Developing an approach of self-compassion and a willingness to let go starts with practice. So where and how to start?
3 steps to self-compassion
First: Make the choice that you’ll at least try a new approach to thinking about yourself. Commit to treating yourself more kindly — call it letting go of self-judgment, going easier on yourself, practicing self-compassion or whatever resonates most.
To strengthen the muscle, Dr. Brewer suggests “any type of practice that helps us stay in the moment and notice what it feels like to get caught up. See how painful that is compared to being kind to ourselves.”
One of the most portable and evidence-based practices for noticing our thoughts and learning to let them go is meditation.

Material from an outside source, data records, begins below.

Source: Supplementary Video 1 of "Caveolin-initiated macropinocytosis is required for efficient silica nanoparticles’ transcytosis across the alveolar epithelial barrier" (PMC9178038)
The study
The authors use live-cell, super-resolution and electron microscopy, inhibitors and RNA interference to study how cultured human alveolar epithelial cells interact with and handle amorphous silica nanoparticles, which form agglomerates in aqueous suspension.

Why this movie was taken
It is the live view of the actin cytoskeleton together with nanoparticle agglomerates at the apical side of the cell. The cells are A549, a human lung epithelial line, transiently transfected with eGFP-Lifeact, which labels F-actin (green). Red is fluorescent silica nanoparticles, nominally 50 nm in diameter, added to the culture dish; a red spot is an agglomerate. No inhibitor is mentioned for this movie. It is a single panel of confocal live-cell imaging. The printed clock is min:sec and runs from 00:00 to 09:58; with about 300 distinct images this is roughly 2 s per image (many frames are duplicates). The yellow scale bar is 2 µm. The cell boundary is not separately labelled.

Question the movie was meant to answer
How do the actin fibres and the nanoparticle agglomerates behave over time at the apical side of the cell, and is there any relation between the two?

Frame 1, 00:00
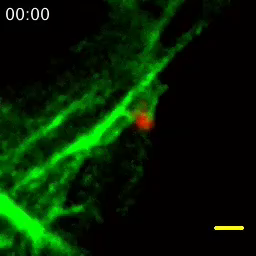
This A549 cell carries a cortex of actin filaments beneath its apical membrane, some loosely meshed and some cross-linked into bundles. In such cells, filament assembly, disassembly and myosin II tension generally keep this network turning over within seconds to minutes, and it shapes the membrane, powers protrusions and can either block or drive the uptake of particles. Lifeact reports where F-actin is dense, but not which way filaments grow or whether myosin pulls on them. The experiment asks whether silica that reaches this surface moves with the actin, or the actin rearranges around it.

At the start, the cell has thick, roughly parallel bundles running through a fainter meshwork, with an even denser bundle crossing at an angle near their base. The main bundle frays into finer side branches, which suggests filaments joining or splitting along it. One silica agglomerate, about 1 µm across and so made of many 50 nm particles, with a dimmer portion beside it, lies at the margin of the labelled actin. Short branches from the main bundle reach it and partly frame it. That contact could mean attachment, early engulfment or chance overlap; without a membrane marker, I can't tell whether the silica is outside or already inside the cell.

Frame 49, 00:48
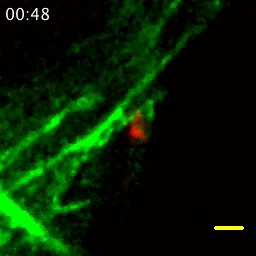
The silica agglomerate stays with the cortex and takes a first, sudden step along it. It moves only about 0.3 µm until about 00:30, then hops roughly 0.7 µm toward the bundle's base within about 10 s and holds there until 00:48. The main bundle and the dense crossing bundle barely shift, so this isn't the whole cell or stage drifting. In fibroblast lamellipodia, surface beads ride retrograde actin flow at a steady 3 µm/min or so, matching the actin itself (PMC5299216). A hop between pauses fits that less well than a tether being pulled or slipping, or a loosely held cluster turning about one attachment point.

The agglomerate also changes outline, and its dim and bright portions shift relative to each other, which suggests turning or deformation, though tilt through the focal plane could look similar. The short actin branch remains in contact or overlap with it, without closing into a ring.

Meanwhile, the main bundle loses F-actin signal beyond that branch point, while its side branch becomes more distinct, consistent with filaments rearranging. No clear actin build-up around the silica favours phagocytic-style engulfment yet.

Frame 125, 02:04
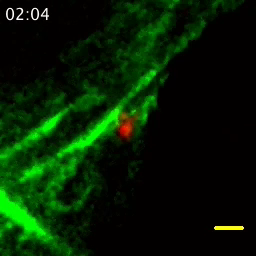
The silica agglomerate is drawn in against the main actin bundle, but not steadily. It first slips back about 0.4 µm away from the bundle's base by 01:15, undoing part of its earlier advance. It then turns inward and covers roughly 1 µm by 01:55, at nearly 2 µm/min in the fastest stretch from about 01:25. The bright end of the bundle barely moves, so the silica isn't simply riding on it. The backward slip and the renewed step both argue against steady retrograde flow. A local pull by nearby thin filaments, slippage or release of a tether, or movement with the membrane would fit better.

The agglomerate also becomes more compact, with a dim portion still next to the bundle, probably through turning or compression, although tilt remains possible.

The cortex remodels around it: the fine loop beside the main bundle closes up against it early on, consistent with lateral bundling, while the bundle's connection toward its base thins. The hooked branch farther back bends and fades. No actin ring forms around the silica, so engulfment remains unproven.

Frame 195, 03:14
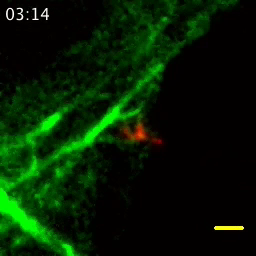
The silica agglomerate stops being drawn in and opens out while staying attached to the cortex. From about 02:25 its compact mass becomes lobed. A thin tail pointing away from the labelled actin flickers from about 02:31 and is steady from about 02:56, until the whole spans nearly 3 µm. Its inner lobe hardly leaves its place near the main bundle, so this is spreading or unfolding rather than release. Actin-linked membrane could be pulling a loosely held cluster at several points; a chain of particles swinging into the focal plane could look the same.

The actin beside the silica reorganises over the same period. The loose outer strand draws in and becomes a distinct short branch above it, while a faint second strand appears below from about 02:39. Together they form an open fork, not a closed phagocytic cup.

The main bundle also regains a continuous link toward its base, reversing the earlier thinning, and a cross-strand now joins it to the neighbouring bundle. The hooked branch has dispersed. This timing suggests local coupling, but not which side drives it. Around 02:33-02:39 small silica crosses the actin near the bundle's base and leaves within seconds, so merely passing over actin doesn't hold silica here.

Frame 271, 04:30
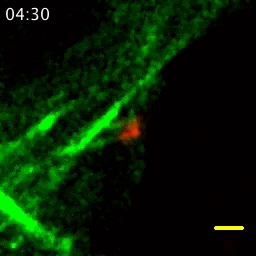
The cell's cortex keeps hold of the silica agglomerate, which folds back into a compact mass about 1.5-2 µm across. Its outer arm swings sideways by 03:27, stays extended until about 04:17, then disappears within roughly 13 s, while the inner edge barely moves from its place beside the bundle. The arm therefore probably pivots on an attached inner part and is drawn in late, perhaps by membrane or thin actin, although tilting out of focus could also hide it.

The main bundle loses the link toward its base that it had just regained: this thins from about 03:39 and is gone by 04:05, along with the cross-strand to its neighbour. Its dense middle lengthens baseward as the far end thins, consistent with filaments being redistributed or selectively disassembled.

The upper branch blurs and its junction slides baseward by up to 1 µm. The fork now meets the silica's inner face but leaves the outer side open, so there is still no closed cup. The bundle's break precedes the silica's collapse, which is suggestive timing but not proof of cause.

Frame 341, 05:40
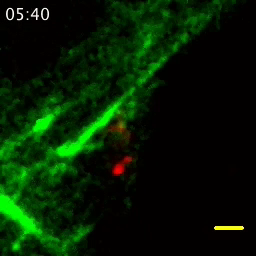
The cell's cortex draws the silica agglomerate about 0.8 µm further in, until its inner lobe meets the main actin bundle. Nearly all of this happens between about 05:00 and 05:20, again as a step between pauses, and the compact agglomerate opens into lobes as it moves. As the gap narrows, the upper actin branch shortens or merges with the bundle, and Lifeact signal overlaps the silica's upper lobe from about 04:53. This fits short-range pulling through thin actin or membrane, though the overlap could be vertical stacking.

Free silica shows what an untethered particle does. Small agglomerates float through the medium around 04:34-04:53, each in view for a second or two, and bright clusters appear singly at 05:32, 05:37 and 05:40, the last with two parts and nearly 3 µm from the held agglomerate. The held silica looks faint only in those moments, because the silica display is rescaled in every image, so this dimming says nothing about uptake. The held agglomerate keeps its lobed form throughout, so the bright cluster isn't a piece broken from it. The partial actin overlap is still not a closed cup.

The bundle's basal end thickens into a blunt, dense tip, consistent with filament gathering or contraction. A spur also grows from the crossing bundle's end by 04:53 and persists, so remodelling isn't confined to silica contacts.

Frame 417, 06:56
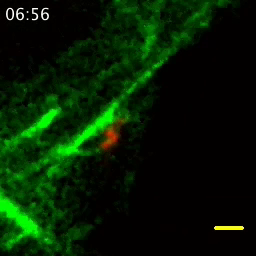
The cell's cortex keeps the silica agglomerate tethered and, late in the interval, draws it deeper into the notch between the main actin bundle and its lower branch. The passing bright cluster is gone by 05:43, and the silica beside the bundle keeps the same multi-armed form, so the two neither merged nor exchanged a visible arm. Another free particle crosses the medium at 06:15-06:17 and leaves, while this one stays.

The agglomerate holds its place until about 06:20, then slides roughly 0.4 µm baseward and becomes compact by 06:31. At about 06:35-06:40 it steps a further 0.4 µm inward and curves, edging slightly deeper by 06:56, again a pause followed by a short pull.

The lower branch grows more distinct before this step, by 06:05-06:31. Its tip reaches the silica's inner side around 06:44-06:50, then draws back slightly. That order fits the branch helping to guide or pull, but doesn't prove it. Meanwhile the main bundle thins near its base at 06:31 and is rejoined by 06:43, while the neighbouring bundle lengthens from a blunt patch into a rod. The silica's outer face still lacks actin, so no closed cup has formed.

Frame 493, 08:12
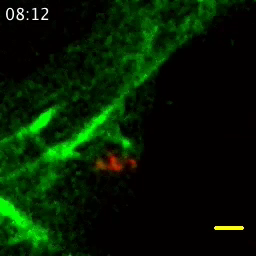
The cell's cortex loosens its close hold on the silica agglomerate, and new actin then extends from the main bundle into the gap. The agglomerate stays beside the bundle until about 07:25, steps outward by 07:34, and by 07:47 has swung round and spread. It then shifts toward the bundle's base, ending about 1.8 µm from its 06:56 position and spanning nearly 3 µm. This reversal shows that the earlier inward pull was not a committed step in uptake; tether slack, slippage or membrane movement could explain it.

A short spur appears by 07:34, a faint patch by 07:50, a triangular web by 07:59, and by 08:12 a branch with a dense tip pointing toward the silica's outer lobe. Almost none of this actin is there when the silica first swings out, so actin did not visibly push it off the bundle. The web then grows to over 1 µm² while the silica moves baseward ahead of it, so pushing from the trailing side becomes possible. A stretched actin-rich membrane link would look the same.

Meanwhile the lower branch shrinks to a stub, the main bundle's blunt outer end tapers, and its base broadens. Free silica clusters drift over the crossing bundle at 07:36-07:42 without sticking. The actin still forms no closed cup.

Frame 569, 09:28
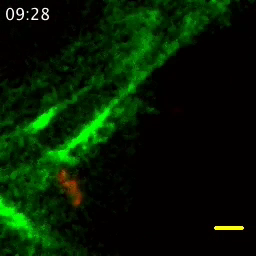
The cell's cortex carries the silica agglomerate past the main bundle's base, into the faint meshwork before the crossing bundle. The agglomerate keeps its three-lobed chain while turning steeper, so it moves as a coherent body. It travels just over 3 µm: a first stretch of about 0.7 µm by 08:29, then two jumps of roughly 1.1 µm (08:37-08:50 and 09:03-09:16), each followed by a pause. The bundles stay nearly in place, so a local pull or tether changeover fits better than bulk cortical flow.

The new actin branch lies on the trailing side. Until about 08:30 its leading point keeps within roughly 0.6 µm of the silica as the silica moves off, which fits either actin pushing from behind or a link under tension. It then shortens to a web and folds back against the bundle as a band and small loops, and the gap widens to about 1.3 µm during the first jump. The largest moves therefore happen as this actin withdraws, so the branch probably doesn't push them; one link releasing while another holds is likelier, though no link is visible.

The crossing bundle's free end meanwhile thins and recedes about 1 µm, so filaments are also lost from the densest actin nearby. Free silica drifts through the medium in several bursts, each spot gone within seconds, while this agglomerate persists, which supports tethering. There is still no closed actin cup.

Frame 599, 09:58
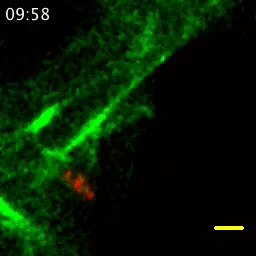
The cell's cortex stops carrying the silica agglomerate and holds it beside the main bundle's base, as another pause after the jumps. Its inner lobe stays within about 0.5 µm, while the outer lobe swings away from the crossing bundle by 09:38, back by 09:48, and out again by 09:53. This rocking fits a chain anchored mainly at its inner end, with the outer end loose enough to be moved by fluid or membrane. Separate silica spots at 09:38 and 09:48 vanish within 5 s, strengthening the contrast with free particles.

Actin keeps remodelling: the small loops beside the bundle give way to a spur by 09:43 and then a faint web, which still points toward the silica at 09:58 without clearly joining it. Meanwhile the neighbouring bundle loses its thin outer tail.

Across the movie, silica movement and nearby actin changes often coincide, supporting local mechanical coupling, but no closed cup forms. Tethering is well supported; actin-driven transport and uptake remain unproven without inhibition or a membrane marker.

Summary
The A549 cell's apical actin cortex is a fine meshwork crossed by bundles that rebuild within tens of seconds while the parallel bundles creep only about 1 µm baseward. The silica agglomerate stays with this cortex for ten minutes, travelling about 6 µm net toward the crossing bundle in pauses and short steps, some of them reversed. It hops at 00:30-00:40, slips back, reaches the main bundle by 02:04, unfolds by 03:14, refolds by 04:30 and sits in the notch beside the bundle at 06:56. It then swings outward (07:34-08:12), jumps past the bundle's base by 09:28 and rocks there until 09:58. Free silica repeatedly floats through, including the bright cluster at 05:40; the held agglomerate's dimming at such moments comes from display rescaling.

Meanwhile, the main bundle repeatedly loses and regains its basal link, branches, webs and spurs form and vanish near the silica, and the crossing bundle's free end thins and recedes late on. Probably the silica is tethered to membrane coupled to this cortex, in which filament turnover and perhaps myosin tension shift the load. Neither the tether nor the force generator is labelled.

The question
The movie answers partly. It clearly shows that the actin fibres remodel continuously and that the agglomerate moves intermittently, turns and changes shape. A relation is supported: the silica lingers beside actin (00:00, 02:04, 06:56), a branch grows on its trailing side as it moves off (07:50-08:30), and free silica crosses the same actin within seconds without being held.

The relation isn't fixed. The bundles move far less than the silica, and the largest jumps come as the trailing branch withdraws. The movie's legend reads the trailing fibre at 08:00-08:30 as pushing; the timing allows that for the first move but fits the later jumps less well. One cell without actin inhibition can't show whether actin pushes, pulls, merely tethers or reacts. No closed cup appears, and without a membrane marker, uptake can't be judged.

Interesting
1. The neighbouring bundle condenses from a long fibre (00:00) into a short, dense rod (05:40-09:58) as its faint ends are lost. This could be myosin-driven contraction, selective disassembly of its ends or tilting out of focus. I'm confident of the change, not the cause. Labelled myosin II, blebbistatin and z-stacks would test it.

2. The agglomerate opens and refolds (03:14, 04:30), then becomes a three-lobed chain (08:12-09:58). Several membrane attachments could be stretching a loose cluster, with implications for the particle size the cell meets. I'm moderately sure it deforms, because tilt can mimic this. Fast volumetric imaging with a membrane dye, compared with agglomerates on fixed cells, would separate these.

3. A web, then a branch with a dense tip, fills the gap behind the silica after it swings out (07:50-08:12), and folds away around the jump at 08:37-08:50. It could be actin pushing from behind, actin assembling inside a stretched membrane link, or a chance protrusion. I'm confident of the order, with low confidence in a causal link. Pulling a trapped bead, with and without Arp2/3 or formin inhibition, would test it.

Try mindfulness meditation, which involves anchoring your attention on the breath as a tool to stay present without getting lost in judgments, stories and assumptions.
(Read more: How to Meditate)
You can also interrupt the spiral of negative self-talk by focusing your energy on something external that you care about, which can help you establish perspective and a sense of meaning beyond yourself.

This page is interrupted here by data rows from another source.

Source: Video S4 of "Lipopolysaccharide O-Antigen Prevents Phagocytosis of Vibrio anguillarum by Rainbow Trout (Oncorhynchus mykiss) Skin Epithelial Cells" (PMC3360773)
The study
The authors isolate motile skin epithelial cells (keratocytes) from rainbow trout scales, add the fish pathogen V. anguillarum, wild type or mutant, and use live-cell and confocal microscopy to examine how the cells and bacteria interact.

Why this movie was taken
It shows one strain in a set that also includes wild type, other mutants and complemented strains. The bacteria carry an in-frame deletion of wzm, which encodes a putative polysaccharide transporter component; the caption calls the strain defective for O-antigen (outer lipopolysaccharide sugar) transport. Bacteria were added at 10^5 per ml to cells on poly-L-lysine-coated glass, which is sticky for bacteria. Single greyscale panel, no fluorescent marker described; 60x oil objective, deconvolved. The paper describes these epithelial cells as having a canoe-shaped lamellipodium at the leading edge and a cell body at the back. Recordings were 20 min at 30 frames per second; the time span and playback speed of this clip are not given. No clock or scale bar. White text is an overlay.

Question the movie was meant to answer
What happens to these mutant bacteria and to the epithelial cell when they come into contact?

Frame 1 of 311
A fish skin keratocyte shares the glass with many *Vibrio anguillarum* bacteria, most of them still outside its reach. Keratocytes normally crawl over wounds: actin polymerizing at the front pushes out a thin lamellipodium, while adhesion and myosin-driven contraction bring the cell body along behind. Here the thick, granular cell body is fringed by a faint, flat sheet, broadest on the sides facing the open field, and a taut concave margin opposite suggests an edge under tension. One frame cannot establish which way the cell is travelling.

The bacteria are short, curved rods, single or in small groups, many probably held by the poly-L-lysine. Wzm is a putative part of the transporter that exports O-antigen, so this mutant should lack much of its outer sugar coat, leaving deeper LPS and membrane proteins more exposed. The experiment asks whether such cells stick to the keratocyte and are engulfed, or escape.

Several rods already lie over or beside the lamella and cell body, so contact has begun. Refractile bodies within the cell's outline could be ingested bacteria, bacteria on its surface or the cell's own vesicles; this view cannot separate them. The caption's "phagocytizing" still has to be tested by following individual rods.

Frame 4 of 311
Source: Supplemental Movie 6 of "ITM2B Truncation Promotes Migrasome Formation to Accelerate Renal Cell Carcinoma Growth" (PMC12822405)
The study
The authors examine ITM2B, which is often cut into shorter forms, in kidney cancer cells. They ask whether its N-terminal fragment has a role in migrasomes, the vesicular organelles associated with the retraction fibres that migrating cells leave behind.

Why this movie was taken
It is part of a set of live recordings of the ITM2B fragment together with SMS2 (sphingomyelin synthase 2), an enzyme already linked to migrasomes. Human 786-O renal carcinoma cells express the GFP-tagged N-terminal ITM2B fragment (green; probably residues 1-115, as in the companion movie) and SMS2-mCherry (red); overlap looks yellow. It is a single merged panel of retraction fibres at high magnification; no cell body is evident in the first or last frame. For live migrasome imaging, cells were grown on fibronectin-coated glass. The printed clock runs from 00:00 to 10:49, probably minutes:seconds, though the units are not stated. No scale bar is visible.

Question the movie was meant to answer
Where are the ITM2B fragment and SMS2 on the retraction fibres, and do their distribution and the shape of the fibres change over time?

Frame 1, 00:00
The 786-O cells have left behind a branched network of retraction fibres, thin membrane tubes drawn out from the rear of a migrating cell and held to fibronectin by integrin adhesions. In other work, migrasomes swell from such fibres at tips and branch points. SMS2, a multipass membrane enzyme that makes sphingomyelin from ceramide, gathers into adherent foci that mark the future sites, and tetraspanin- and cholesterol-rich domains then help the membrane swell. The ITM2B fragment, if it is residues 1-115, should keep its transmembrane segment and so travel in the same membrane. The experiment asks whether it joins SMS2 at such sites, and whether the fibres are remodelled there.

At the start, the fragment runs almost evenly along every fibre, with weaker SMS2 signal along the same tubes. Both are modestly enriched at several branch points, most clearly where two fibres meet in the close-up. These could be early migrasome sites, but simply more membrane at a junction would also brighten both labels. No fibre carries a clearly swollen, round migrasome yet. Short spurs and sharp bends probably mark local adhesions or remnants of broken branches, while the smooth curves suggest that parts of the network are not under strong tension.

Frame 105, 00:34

“If you can do things to get yourself out of your own head, like going out and volunteering or doing something nice for a family member, these things can help lift the negative voices that are going on in your head,” said Emily Esfahani Smith, author of “The Power of Meaning: Crafting a Life That Matters.”

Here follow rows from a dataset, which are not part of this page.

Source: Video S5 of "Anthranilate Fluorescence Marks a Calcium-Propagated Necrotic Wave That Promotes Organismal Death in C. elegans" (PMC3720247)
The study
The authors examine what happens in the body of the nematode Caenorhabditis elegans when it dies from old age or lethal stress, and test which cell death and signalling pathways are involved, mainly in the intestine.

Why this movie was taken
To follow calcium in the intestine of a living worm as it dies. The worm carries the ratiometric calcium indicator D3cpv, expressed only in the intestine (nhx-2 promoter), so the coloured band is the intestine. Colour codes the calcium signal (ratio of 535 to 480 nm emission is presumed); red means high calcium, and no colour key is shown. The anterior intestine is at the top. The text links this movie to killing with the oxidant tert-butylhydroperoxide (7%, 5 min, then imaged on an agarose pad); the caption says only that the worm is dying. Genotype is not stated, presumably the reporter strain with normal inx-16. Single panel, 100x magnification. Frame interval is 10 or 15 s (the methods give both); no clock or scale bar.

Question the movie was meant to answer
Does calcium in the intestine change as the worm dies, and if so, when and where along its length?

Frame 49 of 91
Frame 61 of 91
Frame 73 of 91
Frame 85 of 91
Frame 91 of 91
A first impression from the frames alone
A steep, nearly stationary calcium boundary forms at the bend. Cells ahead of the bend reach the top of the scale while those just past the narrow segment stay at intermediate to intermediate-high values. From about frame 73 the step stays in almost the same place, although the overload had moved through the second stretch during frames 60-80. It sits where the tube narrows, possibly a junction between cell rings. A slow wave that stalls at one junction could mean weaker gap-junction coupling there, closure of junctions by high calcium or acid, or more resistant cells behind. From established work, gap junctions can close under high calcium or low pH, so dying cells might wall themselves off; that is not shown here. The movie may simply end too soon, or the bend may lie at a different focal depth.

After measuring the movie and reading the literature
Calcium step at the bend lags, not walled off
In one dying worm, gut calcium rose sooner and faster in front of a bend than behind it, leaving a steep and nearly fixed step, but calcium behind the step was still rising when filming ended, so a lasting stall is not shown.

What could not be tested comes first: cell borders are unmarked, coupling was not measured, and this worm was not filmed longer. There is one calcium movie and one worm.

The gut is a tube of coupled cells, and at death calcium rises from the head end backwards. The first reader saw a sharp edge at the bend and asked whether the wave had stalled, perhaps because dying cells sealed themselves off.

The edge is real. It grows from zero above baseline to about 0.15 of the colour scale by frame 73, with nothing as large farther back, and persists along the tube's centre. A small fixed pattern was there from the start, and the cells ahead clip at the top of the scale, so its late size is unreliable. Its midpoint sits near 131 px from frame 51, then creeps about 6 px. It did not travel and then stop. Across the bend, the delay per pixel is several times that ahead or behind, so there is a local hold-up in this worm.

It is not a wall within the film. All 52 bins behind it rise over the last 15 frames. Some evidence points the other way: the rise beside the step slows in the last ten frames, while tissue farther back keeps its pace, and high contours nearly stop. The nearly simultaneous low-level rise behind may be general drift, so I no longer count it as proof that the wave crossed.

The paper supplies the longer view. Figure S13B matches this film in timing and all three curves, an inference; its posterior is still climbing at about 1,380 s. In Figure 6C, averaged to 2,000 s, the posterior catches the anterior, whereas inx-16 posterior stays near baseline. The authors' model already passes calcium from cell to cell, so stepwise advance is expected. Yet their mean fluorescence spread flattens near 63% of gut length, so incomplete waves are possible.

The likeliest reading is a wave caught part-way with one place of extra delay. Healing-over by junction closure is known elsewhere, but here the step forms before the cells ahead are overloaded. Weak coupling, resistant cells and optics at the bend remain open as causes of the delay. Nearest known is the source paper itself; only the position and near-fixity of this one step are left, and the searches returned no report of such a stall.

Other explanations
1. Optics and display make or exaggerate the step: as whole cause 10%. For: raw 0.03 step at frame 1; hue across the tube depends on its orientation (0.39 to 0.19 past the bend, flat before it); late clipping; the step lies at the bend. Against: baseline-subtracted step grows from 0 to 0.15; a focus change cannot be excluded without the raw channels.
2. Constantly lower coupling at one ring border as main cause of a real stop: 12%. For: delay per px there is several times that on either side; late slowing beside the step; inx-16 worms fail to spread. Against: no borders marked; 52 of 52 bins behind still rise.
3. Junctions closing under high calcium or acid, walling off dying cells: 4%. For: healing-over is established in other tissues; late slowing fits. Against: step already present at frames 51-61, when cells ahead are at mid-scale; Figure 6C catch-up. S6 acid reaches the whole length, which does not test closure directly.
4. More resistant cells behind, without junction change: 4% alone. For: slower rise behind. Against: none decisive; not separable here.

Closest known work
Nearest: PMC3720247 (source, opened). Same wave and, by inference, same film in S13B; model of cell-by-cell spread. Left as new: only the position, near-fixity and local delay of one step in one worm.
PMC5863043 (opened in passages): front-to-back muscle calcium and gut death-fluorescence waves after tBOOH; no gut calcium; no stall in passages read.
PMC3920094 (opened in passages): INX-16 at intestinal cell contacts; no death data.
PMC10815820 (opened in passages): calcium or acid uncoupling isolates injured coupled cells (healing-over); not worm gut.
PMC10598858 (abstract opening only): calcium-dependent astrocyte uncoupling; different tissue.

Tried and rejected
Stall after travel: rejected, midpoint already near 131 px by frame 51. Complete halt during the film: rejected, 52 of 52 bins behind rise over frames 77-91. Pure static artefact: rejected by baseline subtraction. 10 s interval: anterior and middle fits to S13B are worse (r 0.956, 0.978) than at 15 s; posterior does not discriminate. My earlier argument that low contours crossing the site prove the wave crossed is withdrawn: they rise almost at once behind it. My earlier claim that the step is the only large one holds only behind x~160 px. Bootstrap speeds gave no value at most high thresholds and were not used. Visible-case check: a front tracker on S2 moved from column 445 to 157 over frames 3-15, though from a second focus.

The second step to self-compassion is to meet your criticism with kindness. If your inner critic says, “You’re lazy and worthless,” respond with a reminder: “You’re doing your best” or “We all make mistakes.”
But it’s step three, according to Dr. Brewer, that is most important if you want to make the shift sustainable in the long term: Make a deliberate, conscious effort to recognize the difference between how you feel when caught up in self-criticism, and how you feel when you can let go of it.
“That’s where you start to hack the reward-based learning system,” Dr. Brewer said.
A part of our brains called the orbitofrontal cortex is, according to Dr. Brewer, always looking for the “BBO — the bigger better offer.”
“It compares X vs. Y,” he said, “and if Y is more pleasurable or less painful, it will learn to go with Y.”
Think about it this way: How much better might it feel to take a breath after making a mistake, rather than berating ourselves?
“All you have to do is think of going to a friend,” Dr. Neff said. “If you said, ‘I’m feeling fat and lazy and I’m not succeeding at my job,’ and your friend said, ‘Yeah, you’re a loser. Just give up now. You’re disgusting,’ how motivating would that be?”
This is the linchpin of being kinder to ourselves: Practice what it feels like to treat yourself as you might treat a friend. In order to trade in self-abuse for self-compassion, it has to be a regular habit.
So the next time you’re on the verge of falling into a shame spiral, think of how you’d pull your friend back from falling in, and turn that effort inward. If it feels funny the first time, give it second, third and fourth tries.
And if you forget on the fifth, remember: Four tries is a lot better than zero.